» EXERCISE OBJECTIVE:
Output each record exactly, with nothing omitted.

Stored records
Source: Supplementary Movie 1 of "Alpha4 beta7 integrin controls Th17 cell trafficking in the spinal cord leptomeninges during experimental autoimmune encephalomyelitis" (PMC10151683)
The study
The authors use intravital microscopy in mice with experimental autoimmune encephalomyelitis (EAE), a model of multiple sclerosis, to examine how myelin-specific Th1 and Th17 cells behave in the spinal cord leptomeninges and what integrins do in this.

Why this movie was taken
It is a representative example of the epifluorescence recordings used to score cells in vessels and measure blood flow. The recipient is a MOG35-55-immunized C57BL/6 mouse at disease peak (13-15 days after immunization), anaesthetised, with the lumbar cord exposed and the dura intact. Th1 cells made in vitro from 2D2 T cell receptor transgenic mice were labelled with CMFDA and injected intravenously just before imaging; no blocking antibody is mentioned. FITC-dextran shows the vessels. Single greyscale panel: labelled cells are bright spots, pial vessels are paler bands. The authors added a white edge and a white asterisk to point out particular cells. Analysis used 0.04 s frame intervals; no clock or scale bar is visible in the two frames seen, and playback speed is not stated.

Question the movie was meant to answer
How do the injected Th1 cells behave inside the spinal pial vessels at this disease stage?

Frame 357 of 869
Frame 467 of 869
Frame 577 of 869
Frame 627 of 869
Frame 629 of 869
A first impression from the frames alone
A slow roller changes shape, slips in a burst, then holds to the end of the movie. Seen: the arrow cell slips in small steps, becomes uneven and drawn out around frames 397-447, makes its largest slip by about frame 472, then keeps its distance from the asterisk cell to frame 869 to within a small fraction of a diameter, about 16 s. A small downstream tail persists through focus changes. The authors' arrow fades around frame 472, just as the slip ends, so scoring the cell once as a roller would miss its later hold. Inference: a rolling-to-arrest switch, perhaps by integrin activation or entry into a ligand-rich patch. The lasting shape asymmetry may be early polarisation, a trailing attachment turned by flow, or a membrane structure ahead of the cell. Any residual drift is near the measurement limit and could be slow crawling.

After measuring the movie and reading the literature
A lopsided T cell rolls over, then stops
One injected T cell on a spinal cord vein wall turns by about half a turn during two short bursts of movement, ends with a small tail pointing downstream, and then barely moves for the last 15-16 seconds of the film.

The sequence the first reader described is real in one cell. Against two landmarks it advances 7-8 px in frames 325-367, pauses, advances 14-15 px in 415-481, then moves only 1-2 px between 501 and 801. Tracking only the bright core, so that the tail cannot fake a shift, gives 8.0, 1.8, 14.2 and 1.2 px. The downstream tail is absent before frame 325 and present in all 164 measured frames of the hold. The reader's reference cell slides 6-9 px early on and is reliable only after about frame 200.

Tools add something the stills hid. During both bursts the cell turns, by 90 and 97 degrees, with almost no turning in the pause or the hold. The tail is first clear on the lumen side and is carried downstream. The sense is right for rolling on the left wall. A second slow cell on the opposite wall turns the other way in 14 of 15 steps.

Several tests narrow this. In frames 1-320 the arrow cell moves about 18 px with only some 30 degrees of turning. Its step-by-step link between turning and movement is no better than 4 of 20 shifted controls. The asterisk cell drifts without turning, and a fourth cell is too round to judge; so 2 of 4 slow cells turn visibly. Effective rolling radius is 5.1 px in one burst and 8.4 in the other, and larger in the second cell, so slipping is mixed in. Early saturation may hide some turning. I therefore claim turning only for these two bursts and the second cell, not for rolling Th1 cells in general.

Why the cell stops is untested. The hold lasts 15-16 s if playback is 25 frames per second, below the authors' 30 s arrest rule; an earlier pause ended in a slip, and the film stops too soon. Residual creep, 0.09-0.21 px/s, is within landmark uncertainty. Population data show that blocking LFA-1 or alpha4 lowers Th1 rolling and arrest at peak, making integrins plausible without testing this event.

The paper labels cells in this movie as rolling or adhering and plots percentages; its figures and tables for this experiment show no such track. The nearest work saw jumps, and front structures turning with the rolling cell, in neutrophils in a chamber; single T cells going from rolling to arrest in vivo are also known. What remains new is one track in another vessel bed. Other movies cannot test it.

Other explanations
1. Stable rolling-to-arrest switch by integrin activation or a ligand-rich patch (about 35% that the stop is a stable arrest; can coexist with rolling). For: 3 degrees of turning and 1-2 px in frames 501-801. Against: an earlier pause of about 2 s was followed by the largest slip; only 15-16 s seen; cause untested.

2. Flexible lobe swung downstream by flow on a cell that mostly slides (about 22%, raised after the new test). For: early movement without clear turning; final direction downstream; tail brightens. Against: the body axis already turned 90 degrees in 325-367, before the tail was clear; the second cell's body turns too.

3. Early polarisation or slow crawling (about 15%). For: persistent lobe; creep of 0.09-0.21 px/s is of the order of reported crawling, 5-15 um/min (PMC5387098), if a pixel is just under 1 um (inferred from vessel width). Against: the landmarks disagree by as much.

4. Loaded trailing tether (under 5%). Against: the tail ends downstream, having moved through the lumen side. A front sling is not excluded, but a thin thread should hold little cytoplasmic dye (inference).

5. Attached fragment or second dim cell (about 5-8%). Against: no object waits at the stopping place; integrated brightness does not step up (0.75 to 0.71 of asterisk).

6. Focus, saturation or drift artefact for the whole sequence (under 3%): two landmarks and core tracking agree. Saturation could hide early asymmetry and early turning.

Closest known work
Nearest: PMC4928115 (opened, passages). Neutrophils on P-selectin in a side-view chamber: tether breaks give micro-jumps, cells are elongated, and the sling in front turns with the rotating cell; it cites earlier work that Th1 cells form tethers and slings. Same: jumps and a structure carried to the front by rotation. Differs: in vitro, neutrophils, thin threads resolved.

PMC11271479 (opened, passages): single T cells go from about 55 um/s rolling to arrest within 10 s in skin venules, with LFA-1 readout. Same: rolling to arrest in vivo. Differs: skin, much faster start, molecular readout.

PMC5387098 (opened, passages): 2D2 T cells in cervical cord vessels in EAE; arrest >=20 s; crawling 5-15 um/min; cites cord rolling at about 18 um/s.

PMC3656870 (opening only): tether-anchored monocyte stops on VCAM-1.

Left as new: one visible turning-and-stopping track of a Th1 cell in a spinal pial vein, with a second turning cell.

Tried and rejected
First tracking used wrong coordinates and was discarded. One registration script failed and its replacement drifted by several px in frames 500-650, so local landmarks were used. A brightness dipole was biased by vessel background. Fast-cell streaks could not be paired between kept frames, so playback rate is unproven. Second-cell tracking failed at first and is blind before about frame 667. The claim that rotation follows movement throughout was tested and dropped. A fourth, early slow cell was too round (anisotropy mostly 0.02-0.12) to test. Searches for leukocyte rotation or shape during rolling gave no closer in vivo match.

» RESPONSE AREA:
Source: Supplementary Movie 1 of "Alpha4 beta7 integrin controls Th17 cell trafficking in the spinal cord leptomeninges during experimental autoimmune encephalomyelitis" (PMC10151683)
The study
The authors use intravital microscopy in mice with experimental autoimmune encephalomyelitis (EAE), a model of multiple sclerosis, to examine how myelin-specific Th1 and Th17 cells behave in the spinal cord leptomeninges and what integrins do in this.

Why this movie was taken
It is a representative example of the epifluorescence recordings used to score cells in vessels and measure blood flow. The recipient is a MOG35-55-immunized C57BL/6 mouse at disease peak (13-15 days after immunization), anaesthetised, with the lumbar cord exposed and the dura intact. Th1 cells made in vitro from 2D2 T cell receptor transgenic mice were labelled with CMFDA and injected intravenously just before imaging; no blocking antibody is mentioned. FITC-dextran shows the vessels. Single greyscale panel: labelled cells are bright spots, pial vessels are paler bands. The authors added a white edge and a white asterisk to point out particular cells. Analysis used 0.04 s frame intervals; no clock or scale bar is visible in the two frames seen, and playback speed is not stated.

Question the movie was meant to answer
How do the injected Th1 cells behave inside the spinal pial vessels at this disease stage?

Frame 357 of 869
Frame 467 of 869
Frame 577 of 869
Frame 627 of 869
Frame 629 of 869
A first impression from the frames alone
A slow roller changes shape, slips in a burst, then holds to the end of the movie. Seen: the arrow cell slips in small steps, becomes uneven and drawn out around frames 397-447, makes its largest slip by about frame 472, then keeps its distance from the asterisk cell to frame 869 to within a small fraction of a diameter, about 16 s. A small downstream tail persists through focus changes. The authors' arrow fades around frame 472, just as the slip ends, so scoring the cell once as a roller would miss its later hold. Inference: a rolling-to-arrest switch, perhaps by integrin activation or entry into a ligand-rich patch. The lasting shape asymmetry may be early polarisation, a trailing attachment turned by flow, or a membrane structure ahead of the cell. Any residual drift is near the measurement limit and could be slow crawling.

After measuring the movie and reading the literature
A lopsided T cell rolls over, then stops
One injected T cell on a spinal cord vein wall turns by about half a turn during two short bursts of movement, ends with a small tail pointing downstream, and then barely moves for the last 15-16 seconds of the film.

The sequence the first reader described is real in one cell. Against two landmarks it advances 7-8 px in frames 325-367, pauses, advances 14-15 px in 415-481, then moves only 1-2 px between 501 and 801. Tracking only the bright core, so that the tail cannot fake a shift, gives 8.0, 1.8, 14.2 and 1.2 px. The downstream tail is absent before frame 325 and present in all 164 measured frames of the hold. The reader's reference cell slides 6-9 px early on and is reliable only after about frame 200.

Tools add something the stills hid. During both bursts the cell turns, by 90 and 97 degrees, with almost no turning in the pause or the hold. The tail is first clear on the lumen side and is carried downstream. The sense is right for rolling on the left wall. A second slow cell on the opposite wall turns the other way in 14 of 15 steps.

Several tests narrow this. In frames 1-320 the arrow cell moves about 18 px with only some 30 degrees of turning. Its step-by-step link between turning and movement is no better than 4 of 20 shifted controls. The asterisk cell drifts without turning, and a fourth cell is too round to judge; so 2 of 4 slow cells turn visibly. Effective rolling radius is 5.1 px in one burst and 8.4 in the other, and larger in the second cell, so slipping is mixed in. Early saturation may hide some turning. I therefore claim turning only for these two bursts and the second cell, not for rolling Th1 cells in general.

Why the cell stops is untested. The hold lasts 15-16 s if playback is 25 frames per second, below the authors' 30 s arrest rule; an earlier pause ended in a slip, and the film stops too soon. Residual creep, 0.09-0.21 px/s, is within landmark uncertainty. Population data show that blocking LFA-1 or alpha4 lowers Th1 rolling and arrest at peak, making integrins plausible without testing this event.

The paper labels cells in this movie as rolling or adhering and plots percentages; its figures and tables for this experiment show no such track. The nearest work saw jumps, and front structures turning with the rolling cell, in neutrophils in a chamber; single T cells going from rolling to arrest in vivo are also known. What remains new is one track in another vessel bed. Other movies cannot test it.

Other explanations
1. Stable rolling-to-arrest switch by integrin activation or a ligand-rich patch (about 35% that the stop is a stable arrest; can coexist with rolling). For: 3 degrees of turning and 1-2 px in frames 501-801. Against: an earlier pause of about 2 s was followed by the largest slip; only 15-16 s seen; cause untested.

2. Flexible lobe swung downstream by flow on a cell that mostly slides (about 22%, raised after the new test). For: early movement without clear turning; final direction downstream; tail brightens. Against: the body axis already turned 90 degrees in 325-367, before the tail was clear; the second cell's body turns too.

3. Early polarisation or slow crawling (about 15%). For: persistent lobe; creep of 0.09-0.21 px/s is of the order of reported crawling, 5-15 um/min (PMC5387098), if a pixel is just under 1 um (inferred from vessel width). Against: the landmarks disagree by as much.

4. Loaded trailing tether (under 5%). Against: the tail ends downstream, having moved through the lumen side. A front sling is not excluded, but a thin thread should hold little cytoplasmic dye (inference).

5. Attached fragment or second dim cell (about 5-8%). Against: no object waits at the stopping place; integrated brightness does not step up (0.75 to 0.71 of asterisk).

6. Focus, saturation or drift artefact for the whole sequence (under 3%): two landmarks and core tracking agree. Saturation could hide early asymmetry and early turning.

Closest known work
Nearest: PMC4928115 (opened, passages). Neutrophils on P-selectin in a side-view chamber: tether breaks give micro-jumps, cells are elongated, and the sling in front turns with the rotating cell; it cites earlier work that Th1 cells form tethers and slings. Same: jumps and a structure carried to the front by rotation. Differs: in vitro, neutrophils, thin threads resolved.

PMC11271479 (opened, passages): single T cells go from about 55 um/s rolling to arrest within 10 s in skin venules, with LFA-1 readout. Same: rolling to arrest in vivo. Differs: skin, much faster start, molecular readout.

PMC5387098 (opened, passages): 2D2 T cells in cervical cord vessels in EAE; arrest >=20 s; crawling 5-15 um/min; cites cord rolling at about 18 um/s.

PMC3656870 (opening only): tether-anchored monocyte stops on VCAM-1.

Left as new: one visible turning-and-stopping track of a Th1 cell in a spinal pial vein, with a second turning cell.

Tried and rejected
First tracking used wrong coordinates and was discarded. One registration script failed and its replacement drifted by several px in frames 500-650, so local landmarks were used. A brightness dipole was biased by vessel background. Fast-cell streaks could not be paired between kept frames, so playback rate is unproven. Second-cell tracking failed at first and is blind before about frame 667. The claim that rotation follows movement throughout was tested and dropped. A fourth, early slow cell was too round (anisotropy mostly 0.02-0.12) to test. Searches for leukocyte rotation or shape during rolling gave no closer in vivo match.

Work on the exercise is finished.